The Journal of Bone and Joint Surgery, Vol 61, Issue 2 201-207, Copyright © 1979 by Journal of Bone and Joint Surgery, Inc
Failed lumbar disc surgery and repeat surgery following industrial injuries
G Waddell, EG Kummel, WN Lotto, JD Graham, H Hall and JA McCulloch
One hundred and seventy-nine of the compensation patients in this study who
had one low-back operation had to have repeat back surgery. One hundred and
three Workmen's Compensation Board patients who were reoperated on by a
number of surgeons in the Toronto area were independently reviewed with one
to two years of follow-up. Many had residual back pain, limited lumbar
movement, presisting nerve-root deficits, and psychological disturbances.
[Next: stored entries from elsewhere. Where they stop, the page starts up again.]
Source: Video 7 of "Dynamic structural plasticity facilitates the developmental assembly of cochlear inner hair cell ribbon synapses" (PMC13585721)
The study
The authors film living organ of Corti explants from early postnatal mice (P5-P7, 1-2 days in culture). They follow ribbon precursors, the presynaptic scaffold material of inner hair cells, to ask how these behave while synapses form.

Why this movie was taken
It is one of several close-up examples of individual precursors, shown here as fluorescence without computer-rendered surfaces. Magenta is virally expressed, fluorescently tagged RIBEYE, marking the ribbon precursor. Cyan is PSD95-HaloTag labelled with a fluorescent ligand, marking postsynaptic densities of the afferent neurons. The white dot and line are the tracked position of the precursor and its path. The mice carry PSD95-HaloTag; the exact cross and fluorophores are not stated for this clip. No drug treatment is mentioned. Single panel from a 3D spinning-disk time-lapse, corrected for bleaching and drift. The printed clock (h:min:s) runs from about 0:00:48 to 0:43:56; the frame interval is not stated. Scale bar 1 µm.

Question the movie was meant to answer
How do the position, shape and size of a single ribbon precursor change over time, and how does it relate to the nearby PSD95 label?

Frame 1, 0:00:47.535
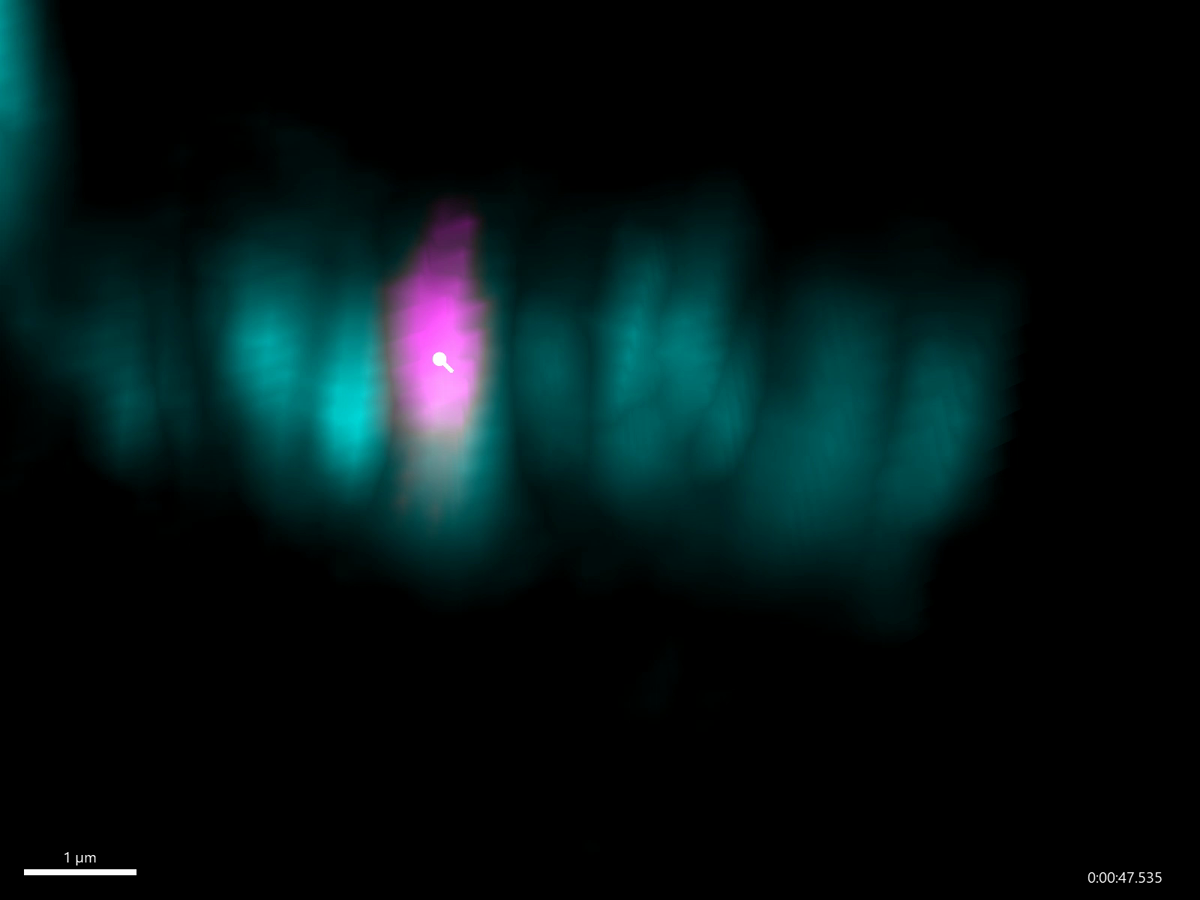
The inner hair cell is still assembling its afferent synapses, and here one of its ribbon precursors already lies against postsynaptic label. RIBEYE is the main scaffold protein of the ribbon, the structure that tethers synaptic vesicles near the Ca2+ channels at the active zone. Across the cleft, spiral ganglion neuron terminals concentrate AMPA receptors on a density containing PSD95. Other work in early postnatal inner hair cells shows that precursors move partly along microtubules and both fuse and split (PMC11042220); as synapses mature, most active zones end up with one larger ribbon. This movie asks whether a single precursor stays anchored, wanders, or changes size beside PSD95.

At this point the RIBEYE body abuts the brightest nearby PSD95 patch along one flank, while a second, dimmer PSD95 patch underlies about half of the precursor and extends slightly past one end, which I will call its tip. That fits a precursor docked at or close to a contact, with the underlying patch as a likely partner, though overlap in projection cannot prove anchoring. Its length, like that of the PSD95 patches, is probably exaggerated by axial blur, so its true shape is uncertain. The other PSD95 patches have no visible RIBEYE partner; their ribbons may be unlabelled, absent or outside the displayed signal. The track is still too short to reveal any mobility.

Forty per cent of the second operations were successful. Subsequent
operations yielded progressively poorer results and made more patients
worse than better. Operations were frequently undertaken without clear
indications or evidence of correctable organic lesions. The results of
repeat operations were better when the preceding operation had given more
than six months' relief, when sciatica overshadowed back pain, and when a
definite recurrent disc herniation was found. Scarring and neurolysis,
previous infection, repair of a pseudarthrosis, and adverse psychological
factors precluded a good result. Careful patient selection based on total
evaluation of the disability including psychological assessment, accurate
localization of the lesion by detailed investigation, and, most important,
a logical sequence of decisions based on clear, objective criteria are
prerequisites for this complex and demanding surgery. Caution and restraint
are required when contemplating repeat back surgery.